- YOUR TASK -
Beneath this line is the data. Output exactly the lines from the line with "The double-RNAi cilia show" to the line with "Frame 73 of 75", both ends included, and nothing more.

- RECORDS FOR THIS TASK -
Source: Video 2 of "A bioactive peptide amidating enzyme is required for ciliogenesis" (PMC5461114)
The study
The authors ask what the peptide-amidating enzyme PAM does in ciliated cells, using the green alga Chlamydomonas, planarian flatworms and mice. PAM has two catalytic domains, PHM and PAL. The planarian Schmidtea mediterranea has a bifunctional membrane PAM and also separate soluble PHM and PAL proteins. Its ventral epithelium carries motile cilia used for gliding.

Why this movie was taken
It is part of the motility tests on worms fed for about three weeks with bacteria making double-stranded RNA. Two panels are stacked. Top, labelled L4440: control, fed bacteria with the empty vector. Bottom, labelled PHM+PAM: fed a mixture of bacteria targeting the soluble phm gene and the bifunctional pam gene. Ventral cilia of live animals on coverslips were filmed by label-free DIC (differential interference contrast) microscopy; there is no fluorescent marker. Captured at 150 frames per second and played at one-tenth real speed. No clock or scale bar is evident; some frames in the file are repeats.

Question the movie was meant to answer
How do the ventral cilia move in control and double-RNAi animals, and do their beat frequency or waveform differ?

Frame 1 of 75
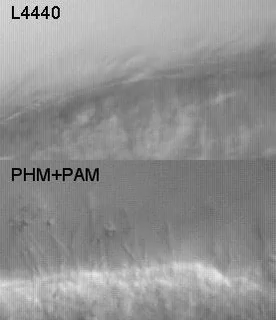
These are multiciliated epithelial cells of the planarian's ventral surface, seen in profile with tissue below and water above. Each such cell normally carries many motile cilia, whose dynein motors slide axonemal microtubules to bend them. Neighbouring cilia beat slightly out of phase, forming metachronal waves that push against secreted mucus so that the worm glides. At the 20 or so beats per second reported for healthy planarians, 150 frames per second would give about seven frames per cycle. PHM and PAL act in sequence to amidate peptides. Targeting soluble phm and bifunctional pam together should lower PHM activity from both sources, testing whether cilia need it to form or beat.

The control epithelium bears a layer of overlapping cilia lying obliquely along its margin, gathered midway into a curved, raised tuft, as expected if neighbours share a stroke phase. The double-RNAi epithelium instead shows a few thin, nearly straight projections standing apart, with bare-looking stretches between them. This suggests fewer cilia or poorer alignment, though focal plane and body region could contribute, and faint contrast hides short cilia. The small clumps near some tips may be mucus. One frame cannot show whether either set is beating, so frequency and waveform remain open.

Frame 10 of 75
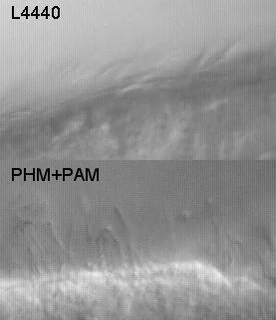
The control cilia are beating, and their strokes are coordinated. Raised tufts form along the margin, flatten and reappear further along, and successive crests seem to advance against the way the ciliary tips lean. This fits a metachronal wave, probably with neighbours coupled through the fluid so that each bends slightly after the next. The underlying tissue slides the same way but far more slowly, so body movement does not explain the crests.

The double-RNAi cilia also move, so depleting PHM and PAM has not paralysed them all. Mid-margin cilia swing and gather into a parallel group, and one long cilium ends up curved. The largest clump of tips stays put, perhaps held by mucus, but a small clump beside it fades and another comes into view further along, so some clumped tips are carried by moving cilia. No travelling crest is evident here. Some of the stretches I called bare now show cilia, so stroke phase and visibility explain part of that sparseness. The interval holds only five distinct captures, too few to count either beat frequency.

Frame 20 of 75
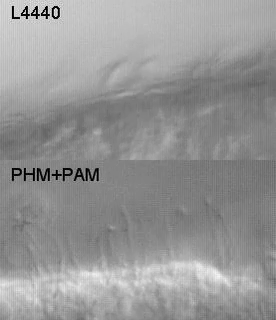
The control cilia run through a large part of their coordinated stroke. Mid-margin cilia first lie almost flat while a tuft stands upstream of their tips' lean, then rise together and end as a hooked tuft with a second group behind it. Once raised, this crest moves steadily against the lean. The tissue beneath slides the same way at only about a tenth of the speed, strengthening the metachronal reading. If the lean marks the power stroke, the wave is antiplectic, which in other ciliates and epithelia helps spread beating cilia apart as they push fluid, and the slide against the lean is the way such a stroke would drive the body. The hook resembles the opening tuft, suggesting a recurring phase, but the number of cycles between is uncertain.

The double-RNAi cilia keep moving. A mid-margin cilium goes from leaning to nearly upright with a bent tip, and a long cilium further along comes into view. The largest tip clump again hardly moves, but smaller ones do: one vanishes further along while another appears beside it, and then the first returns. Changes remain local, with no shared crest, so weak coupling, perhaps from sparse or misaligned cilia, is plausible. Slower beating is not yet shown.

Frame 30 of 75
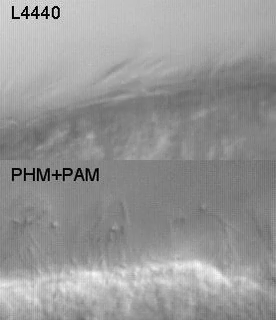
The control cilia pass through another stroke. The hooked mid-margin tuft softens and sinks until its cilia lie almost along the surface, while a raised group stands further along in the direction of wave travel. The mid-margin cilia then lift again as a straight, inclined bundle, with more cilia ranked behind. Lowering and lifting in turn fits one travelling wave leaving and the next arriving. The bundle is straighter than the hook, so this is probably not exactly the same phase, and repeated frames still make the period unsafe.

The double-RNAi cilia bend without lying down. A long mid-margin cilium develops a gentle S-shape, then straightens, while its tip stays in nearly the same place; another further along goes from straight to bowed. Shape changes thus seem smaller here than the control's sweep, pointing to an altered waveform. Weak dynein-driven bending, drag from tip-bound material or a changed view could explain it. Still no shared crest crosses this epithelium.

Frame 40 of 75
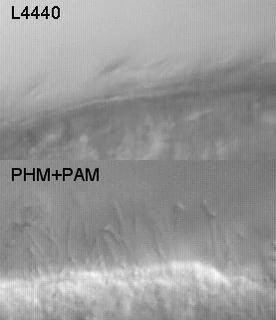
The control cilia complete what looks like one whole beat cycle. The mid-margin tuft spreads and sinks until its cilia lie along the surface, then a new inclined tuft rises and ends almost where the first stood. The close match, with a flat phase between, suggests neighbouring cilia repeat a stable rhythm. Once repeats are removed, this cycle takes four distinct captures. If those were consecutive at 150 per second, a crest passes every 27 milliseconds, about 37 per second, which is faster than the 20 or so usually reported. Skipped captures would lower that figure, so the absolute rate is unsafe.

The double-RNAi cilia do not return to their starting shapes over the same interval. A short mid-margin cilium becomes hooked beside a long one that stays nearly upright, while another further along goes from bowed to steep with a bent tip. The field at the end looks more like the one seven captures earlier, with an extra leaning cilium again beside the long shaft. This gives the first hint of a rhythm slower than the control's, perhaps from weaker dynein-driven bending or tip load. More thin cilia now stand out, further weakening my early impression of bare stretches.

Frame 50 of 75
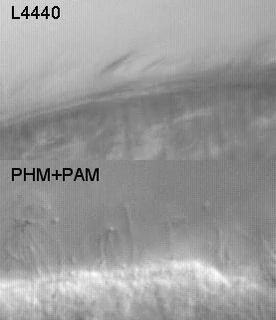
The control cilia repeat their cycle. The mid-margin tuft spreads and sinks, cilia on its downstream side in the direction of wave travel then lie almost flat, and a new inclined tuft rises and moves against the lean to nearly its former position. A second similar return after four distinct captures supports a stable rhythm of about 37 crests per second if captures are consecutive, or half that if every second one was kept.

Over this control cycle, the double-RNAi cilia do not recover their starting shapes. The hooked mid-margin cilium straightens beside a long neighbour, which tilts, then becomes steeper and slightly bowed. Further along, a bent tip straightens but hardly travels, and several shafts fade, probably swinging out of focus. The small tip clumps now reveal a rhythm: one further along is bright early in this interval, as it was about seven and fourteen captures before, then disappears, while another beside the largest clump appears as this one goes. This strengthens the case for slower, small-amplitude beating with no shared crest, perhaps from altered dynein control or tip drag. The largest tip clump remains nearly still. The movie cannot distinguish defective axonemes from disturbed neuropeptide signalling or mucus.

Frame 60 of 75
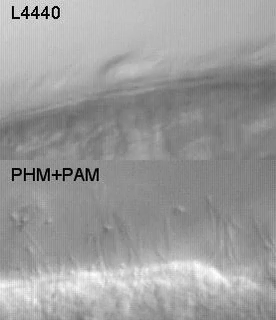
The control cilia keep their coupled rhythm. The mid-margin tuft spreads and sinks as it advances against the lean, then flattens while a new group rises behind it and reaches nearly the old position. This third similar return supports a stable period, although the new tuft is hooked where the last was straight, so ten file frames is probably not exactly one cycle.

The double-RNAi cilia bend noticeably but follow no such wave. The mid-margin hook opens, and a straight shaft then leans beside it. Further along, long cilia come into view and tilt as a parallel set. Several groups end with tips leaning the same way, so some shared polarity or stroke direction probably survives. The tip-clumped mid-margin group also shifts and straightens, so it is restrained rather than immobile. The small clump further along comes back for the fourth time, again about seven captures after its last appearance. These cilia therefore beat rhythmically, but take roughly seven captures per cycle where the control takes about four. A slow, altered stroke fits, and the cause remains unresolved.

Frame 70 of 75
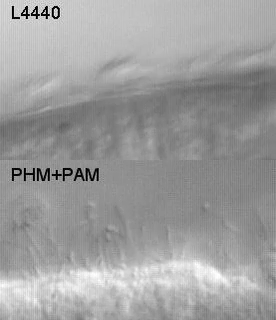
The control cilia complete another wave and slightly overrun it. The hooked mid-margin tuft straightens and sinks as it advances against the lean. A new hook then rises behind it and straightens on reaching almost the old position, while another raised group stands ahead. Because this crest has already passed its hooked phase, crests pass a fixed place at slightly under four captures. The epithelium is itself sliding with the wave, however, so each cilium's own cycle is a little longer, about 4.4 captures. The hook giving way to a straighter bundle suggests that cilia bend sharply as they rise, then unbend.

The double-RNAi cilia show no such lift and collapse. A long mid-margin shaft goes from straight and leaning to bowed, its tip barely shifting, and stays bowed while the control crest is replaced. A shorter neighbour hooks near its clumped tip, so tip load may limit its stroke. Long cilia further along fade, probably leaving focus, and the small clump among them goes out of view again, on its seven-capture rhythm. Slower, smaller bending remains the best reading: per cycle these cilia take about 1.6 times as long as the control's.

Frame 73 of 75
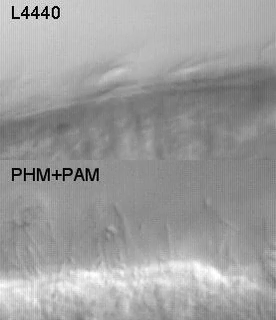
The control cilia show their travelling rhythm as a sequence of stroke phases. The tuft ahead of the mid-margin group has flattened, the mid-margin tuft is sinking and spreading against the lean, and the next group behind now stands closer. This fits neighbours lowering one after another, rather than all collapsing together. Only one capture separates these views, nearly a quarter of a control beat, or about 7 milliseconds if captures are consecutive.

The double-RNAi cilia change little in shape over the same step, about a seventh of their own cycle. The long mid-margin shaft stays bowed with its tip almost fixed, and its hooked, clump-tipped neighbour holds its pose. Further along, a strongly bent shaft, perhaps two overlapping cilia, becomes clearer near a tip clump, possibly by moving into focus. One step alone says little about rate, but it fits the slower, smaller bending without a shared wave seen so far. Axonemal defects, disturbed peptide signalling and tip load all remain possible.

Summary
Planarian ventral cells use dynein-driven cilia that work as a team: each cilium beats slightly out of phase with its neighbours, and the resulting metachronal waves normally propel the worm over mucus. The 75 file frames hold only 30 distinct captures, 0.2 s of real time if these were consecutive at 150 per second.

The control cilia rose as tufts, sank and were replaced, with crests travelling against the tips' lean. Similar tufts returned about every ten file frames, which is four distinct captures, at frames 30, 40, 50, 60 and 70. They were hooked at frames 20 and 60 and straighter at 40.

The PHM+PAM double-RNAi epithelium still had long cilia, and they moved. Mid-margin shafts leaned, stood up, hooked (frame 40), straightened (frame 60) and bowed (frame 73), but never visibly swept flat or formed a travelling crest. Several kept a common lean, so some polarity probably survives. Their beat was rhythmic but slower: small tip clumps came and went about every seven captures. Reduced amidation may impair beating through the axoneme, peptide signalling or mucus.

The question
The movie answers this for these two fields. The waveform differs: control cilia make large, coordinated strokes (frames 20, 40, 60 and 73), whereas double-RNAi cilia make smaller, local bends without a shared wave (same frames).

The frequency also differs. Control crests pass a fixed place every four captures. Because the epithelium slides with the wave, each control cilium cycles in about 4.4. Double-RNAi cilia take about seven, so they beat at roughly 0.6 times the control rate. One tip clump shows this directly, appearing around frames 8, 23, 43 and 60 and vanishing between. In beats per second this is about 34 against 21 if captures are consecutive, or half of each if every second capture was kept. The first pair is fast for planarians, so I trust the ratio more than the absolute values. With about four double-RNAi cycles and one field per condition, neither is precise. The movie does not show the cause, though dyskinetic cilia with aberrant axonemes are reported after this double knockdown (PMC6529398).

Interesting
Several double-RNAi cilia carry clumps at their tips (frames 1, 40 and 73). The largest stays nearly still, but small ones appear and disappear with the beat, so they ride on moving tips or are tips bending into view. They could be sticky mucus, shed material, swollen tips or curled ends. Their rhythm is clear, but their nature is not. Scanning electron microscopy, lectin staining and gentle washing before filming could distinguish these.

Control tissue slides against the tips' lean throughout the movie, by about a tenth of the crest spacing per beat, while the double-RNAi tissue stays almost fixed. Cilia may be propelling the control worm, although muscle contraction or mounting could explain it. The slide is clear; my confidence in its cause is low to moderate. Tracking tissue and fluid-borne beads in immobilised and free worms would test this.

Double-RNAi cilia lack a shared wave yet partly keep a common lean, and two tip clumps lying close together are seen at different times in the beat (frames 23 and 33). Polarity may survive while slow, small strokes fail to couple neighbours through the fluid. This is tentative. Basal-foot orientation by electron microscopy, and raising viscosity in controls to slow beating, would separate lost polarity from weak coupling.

- ANSWER SECTION -
The double-RNAi cilia show no such lift and collapse. A long mid-margin shaft goes from straight and leaning to bowed, its tip barely shifting, and stays bowed while the control crest is replaced. A shorter neighbour hooks near its clumped tip, so tip load may limit its stroke. Long cilia further along fade, probably leaving focus, and the small clump among them goes out of view again, on its seven-capture rhythm. Slower, smaller bending remains the best reading: per cycle these cilia take about 1.6 times as long as the control's.

Frame 73 of 75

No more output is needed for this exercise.